### Instructions for the task
In the listing below, print exactly the lines from the first through the one that contains "Why this movie was taken".

### Records for processing
*-*-*

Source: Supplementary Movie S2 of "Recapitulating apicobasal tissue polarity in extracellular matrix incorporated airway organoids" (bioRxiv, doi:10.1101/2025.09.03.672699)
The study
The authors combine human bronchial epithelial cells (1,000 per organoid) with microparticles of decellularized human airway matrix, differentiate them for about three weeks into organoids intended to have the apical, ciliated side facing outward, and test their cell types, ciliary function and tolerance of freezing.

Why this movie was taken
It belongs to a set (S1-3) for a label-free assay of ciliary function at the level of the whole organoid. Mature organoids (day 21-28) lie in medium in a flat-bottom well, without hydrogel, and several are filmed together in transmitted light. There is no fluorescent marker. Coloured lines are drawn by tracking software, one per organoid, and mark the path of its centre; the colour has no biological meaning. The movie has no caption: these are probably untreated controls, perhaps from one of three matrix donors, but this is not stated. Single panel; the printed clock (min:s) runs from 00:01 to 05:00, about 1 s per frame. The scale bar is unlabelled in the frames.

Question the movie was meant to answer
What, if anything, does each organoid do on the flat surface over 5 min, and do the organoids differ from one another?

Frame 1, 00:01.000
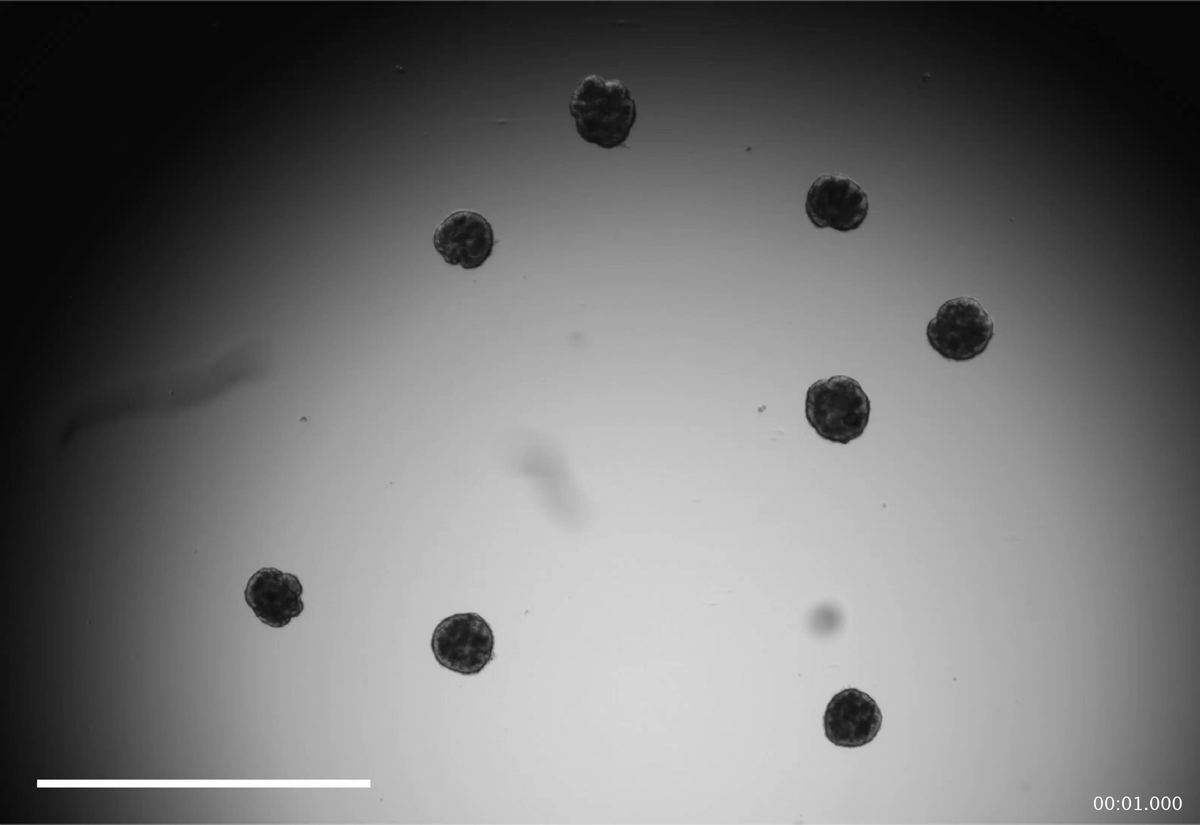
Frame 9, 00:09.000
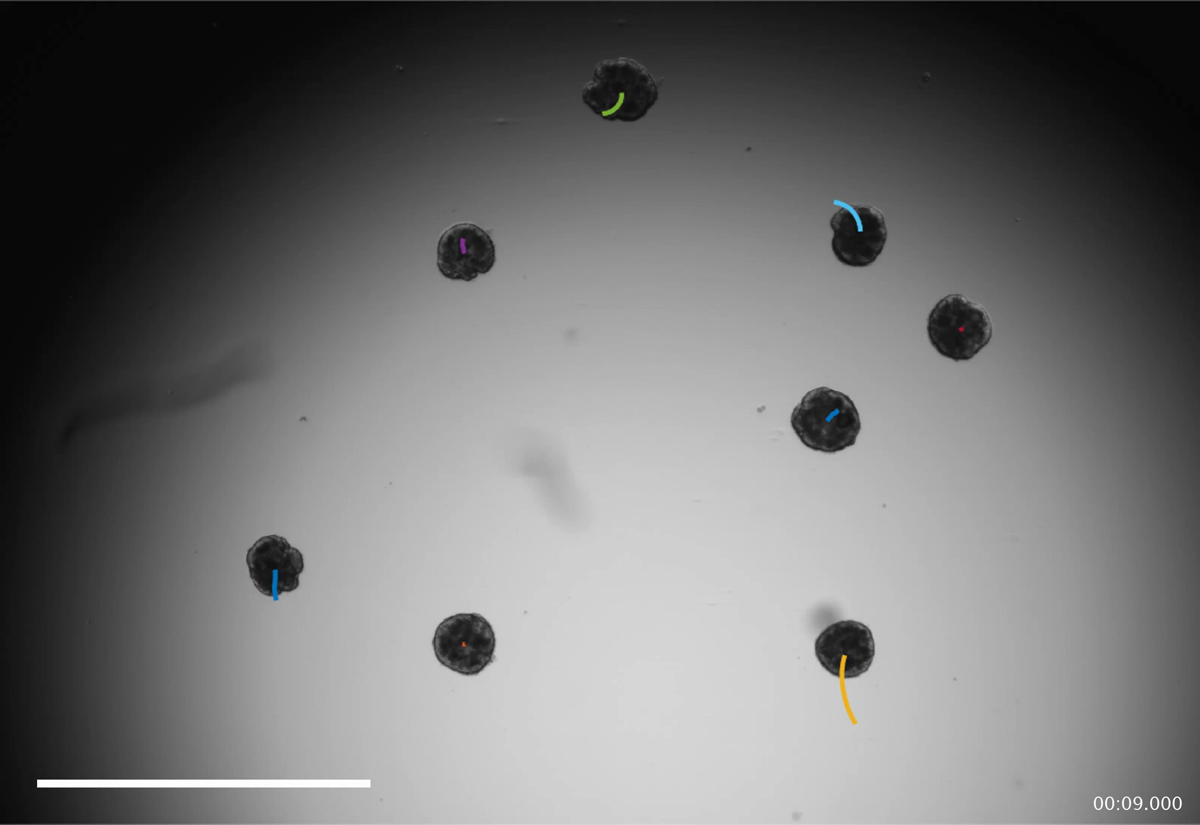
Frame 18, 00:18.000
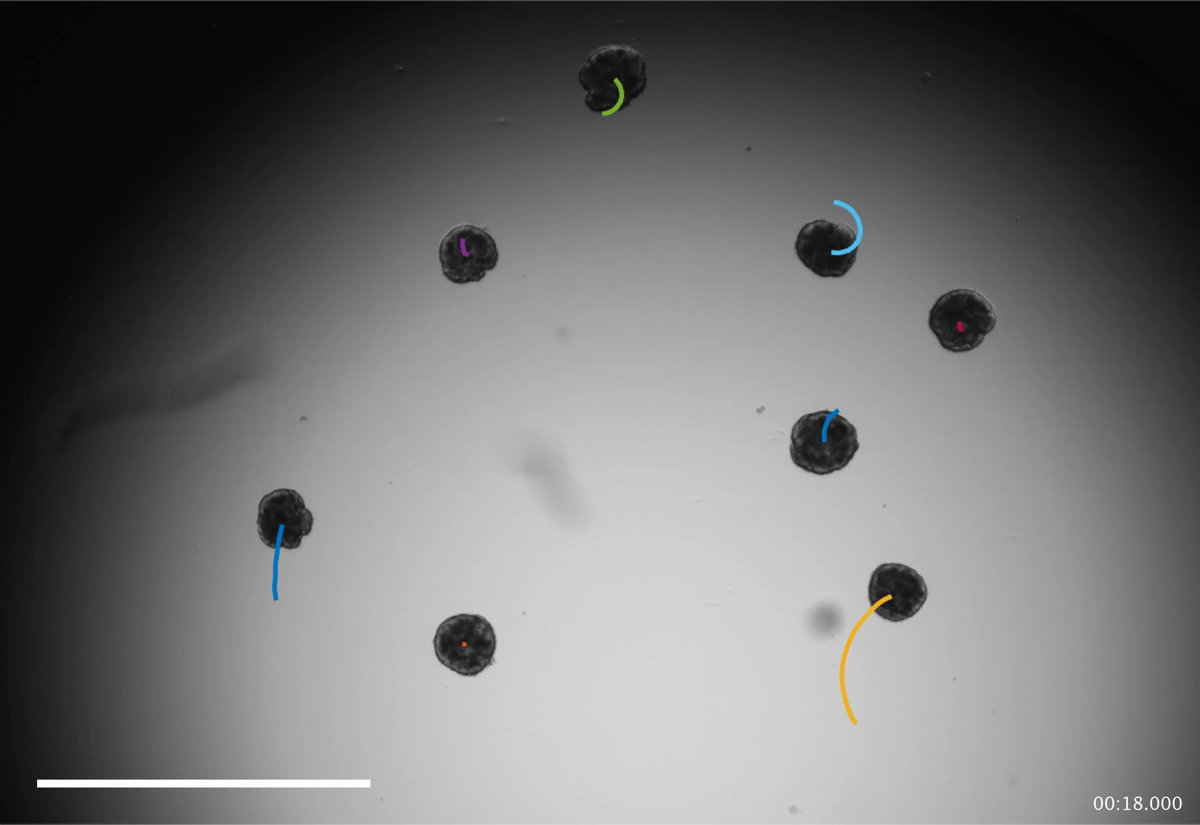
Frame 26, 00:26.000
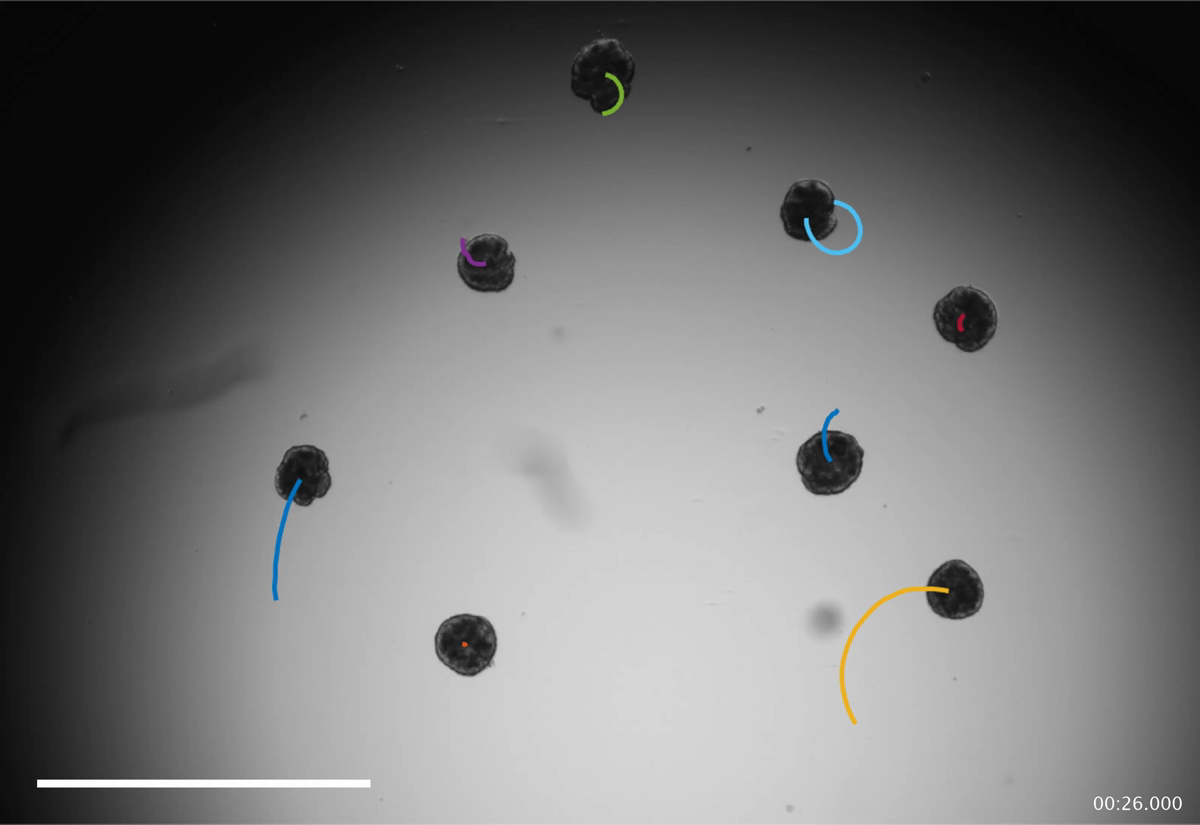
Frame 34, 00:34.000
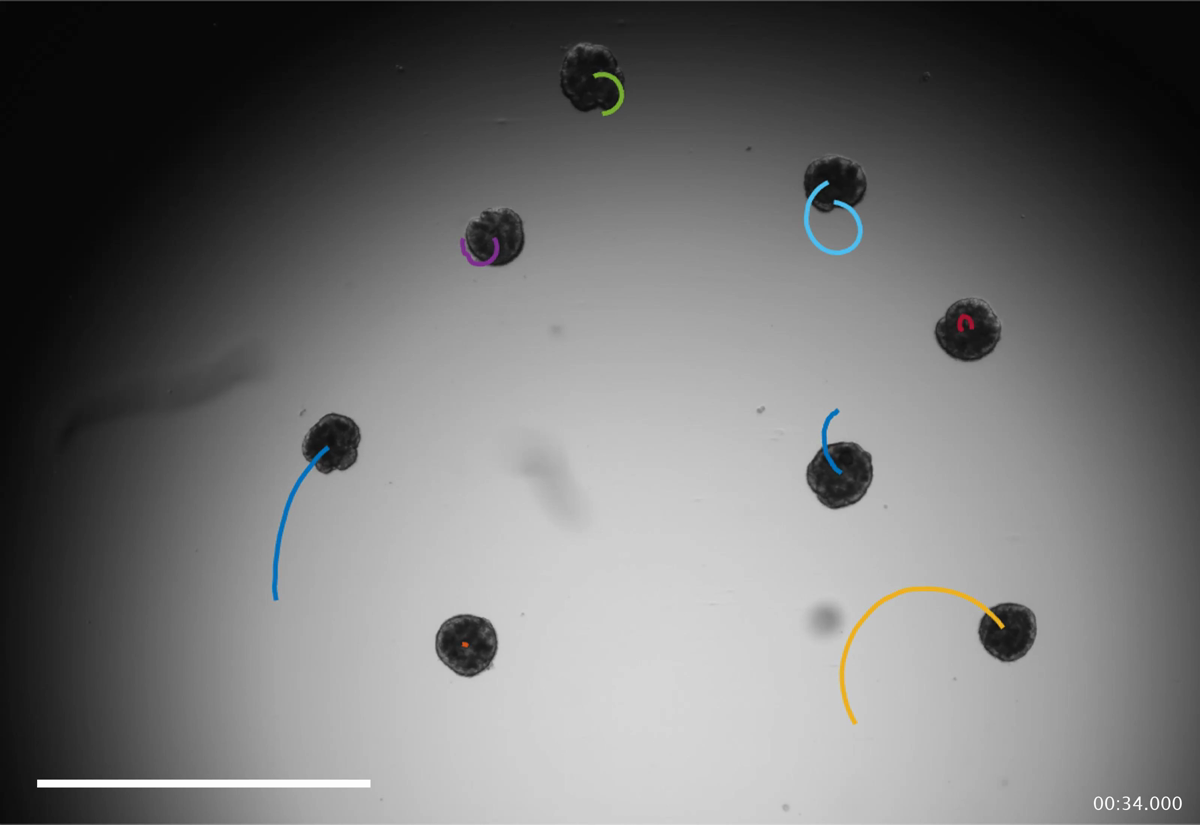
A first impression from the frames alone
Circling centres drift at similar rates on one side of the well, although swimming speeds differ more than tenfold, while rings elsewhere stay put. Seen: the fastest, the spinner, the tight turner and the slower counterclockwise traveller shift their loop centres rightward or up-right at about 0.3-0.5 diameter per min by eye, although the fastest travels more than ten times as fast as the spinner. The counterclockwise ring-follower at the top retraces one ring, and the formerly straight organoid's late small ring (about 02:45-05:00) is retraced without obvious drift. Inference: a drift that does not scale with swimming speed or handedness looks imposed from outside: tilt, floor curvature, convection, or flow pumped by the organoids themselves. Against simple flow: one out-of-focus speck at left of centre seems to creep left, one near the bottom creeps up, and a speck beside the drifting group moves much more slowly. The spatial split extends the note's observation and is unexplained.

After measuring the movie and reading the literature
Circling organoids drift together; some rings stay put
In this well, four of eight ciliated airway organoids swim in loops at speeds differing about eightfold yet all shift their loops slowly to roughly the same side, while two others retrace fixed rings; a common outside push is the leading but untested explanation.

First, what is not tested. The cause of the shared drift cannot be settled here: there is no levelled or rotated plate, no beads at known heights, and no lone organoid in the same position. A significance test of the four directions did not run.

*-*-*

### Response
Source: Supplementary Movie S2 of "Recapitulating apicobasal tissue polarity in extracellular matrix incorporated airway organoids" (bioRxiv, doi:10.1101/2025.09.03.672699)
The study
The authors combine human bronchial epithelial cells (1,000 per organoid) with microparticles of decellularized human airway matrix, differentiate them for about three weeks into organoids intended to have the apical, ciliated side facing outward, and test their cell types, ciliary function and tolerance of freezing.

Why this movie was taken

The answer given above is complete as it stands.